Work required —
Could the data below be printed out exactly, with the pictures left out?

*** Opening of Source information ***

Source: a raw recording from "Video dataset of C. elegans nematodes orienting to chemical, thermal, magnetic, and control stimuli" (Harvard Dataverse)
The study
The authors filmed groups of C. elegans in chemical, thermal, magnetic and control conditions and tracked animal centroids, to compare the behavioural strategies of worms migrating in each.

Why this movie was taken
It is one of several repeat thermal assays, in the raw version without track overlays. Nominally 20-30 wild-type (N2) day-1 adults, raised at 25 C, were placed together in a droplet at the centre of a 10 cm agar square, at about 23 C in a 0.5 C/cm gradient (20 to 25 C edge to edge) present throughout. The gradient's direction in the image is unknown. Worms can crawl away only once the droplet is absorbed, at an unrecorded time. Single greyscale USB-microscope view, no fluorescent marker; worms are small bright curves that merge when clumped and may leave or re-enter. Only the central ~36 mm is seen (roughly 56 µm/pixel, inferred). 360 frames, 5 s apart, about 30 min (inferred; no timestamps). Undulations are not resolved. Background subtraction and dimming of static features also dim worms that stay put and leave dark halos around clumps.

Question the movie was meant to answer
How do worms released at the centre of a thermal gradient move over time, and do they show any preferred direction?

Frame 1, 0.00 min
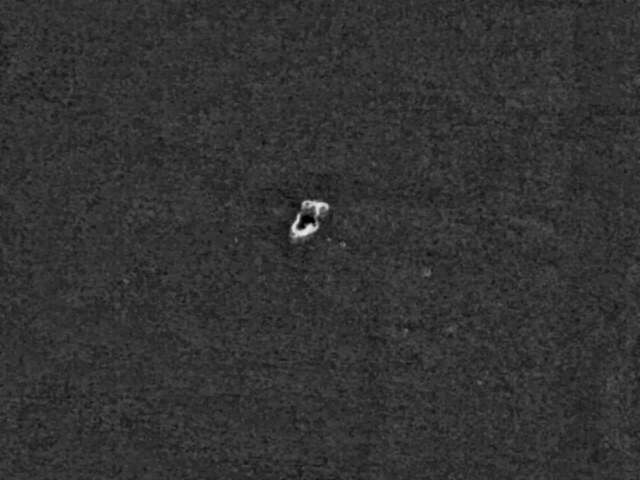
The system is a group of young adult C. elegans, each about 1 mm long, that crawl by passing dorsoventral bends along body-wall muscle and reorient with reversals and turns. From other work, the AFD neurons in the head sense warming through receptor guanylyl cyclases and cGMP-gated TAX-2/TAX-4 channels (PMC9725164). Through AIY and other interneurons, they adjust turning and steering relative to a remembered cultivation temperature. These worms were raised at 25 C and start near 23 C, so that memory would favour the warm side. However, at 0.5 C/cm a crawling worm would meet changes of only about 0.01 C per second or less, so random search could mask a bias. The experiment asks whether dispersal has a preferred direction.

At present the population has not dispersed: the worms are packed into one clump about 2.7 mm long and 1.5 mm wide, and no clear crawler is visible on the surrounding agar. Curved, body-like strands surround a dark centre, which suggests worms massed along the rim of the remaining droplet, probably held by surface tension, although background subtraction may exaggerate the hollow. Individuals cannot be counted. Swimming in liquid gives little net travel, so this clustering probably reflects confinement and says nothing yet about temperature preference.

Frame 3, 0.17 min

*** Close of Source information ***

Output for this task —
Source: a raw recording from "Video dataset of C. elegans nematodes orienting to chemical, thermal, magnetic, and control stimuli" (Harvard Dataverse)
The study
The authors filmed groups of C. elegans in chemical, thermal, magnetic and control conditions and tracked animal centroids, to compare the behavioural strategies of worms migrating in each.

Why this movie was taken
It is one of several repeat thermal assays, in the raw version without track overlays. Nominally 20-30 wild-type (N2) day-1 adults, raised at 25 C, were placed together in a droplet at the centre of a 10 cm agar square, at about 23 C in a 0.5 C/cm gradient (20 to 25 C edge to edge) present throughout. The gradient's direction in the image is unknown. Worms can crawl away only once the droplet is absorbed, at an unrecorded time. Single greyscale USB-microscope view, no fluorescent marker; worms are small bright curves that merge when clumped and may leave or re-enter. Only the central ~36 mm is seen (roughly 56 µm/pixel, inferred). 360 frames, 5 s apart, about 30 min (inferred; no timestamps). Undulations are not resolved. Background subtraction and dimming of static features also dim worms that stay put and leave dark halos around clumps.

Question the movie was meant to answer
How do worms released at the centre of a thermal gradient move over time, and do they show any preferred direction?

Frame 1, 0.00 min
The system is a group of young adult C. elegans, each about 1 mm long, that crawl by passing dorsoventral bends along body-wall muscle and reorient with reversals and turns. From other work, the AFD neurons in the head sense warming through receptor guanylyl cyclases and cGMP-gated TAX-2/TAX-4 channels (PMC9725164). Through AIY and other interneurons, they adjust turning and steering relative to a remembered cultivation temperature. These worms were raised at 25 C and start near 23 C, so that memory would favour the warm side. However, at 0.5 C/cm a crawling worm would meet changes of only about 0.01 C per second or less, so random search could mask a bias. The experiment asks whether dispersal has a preferred direction.

At present the population has not dispersed: the worms are packed into one clump about 2.7 mm long and 1.5 mm wide, and no clear crawler is visible on the surrounding agar. Curved, body-like strands surround a dark centre, which suggests worms massed along the rim of the remaining droplet, probably held by surface tension, although background subtraction may exaggerate the hollow. Individuals cannot be counted. Swimming in liquid gives little net travel, so this clustering probably reflects confinement and says nothing yet about temperature preference.

Frame 3, 0.17 min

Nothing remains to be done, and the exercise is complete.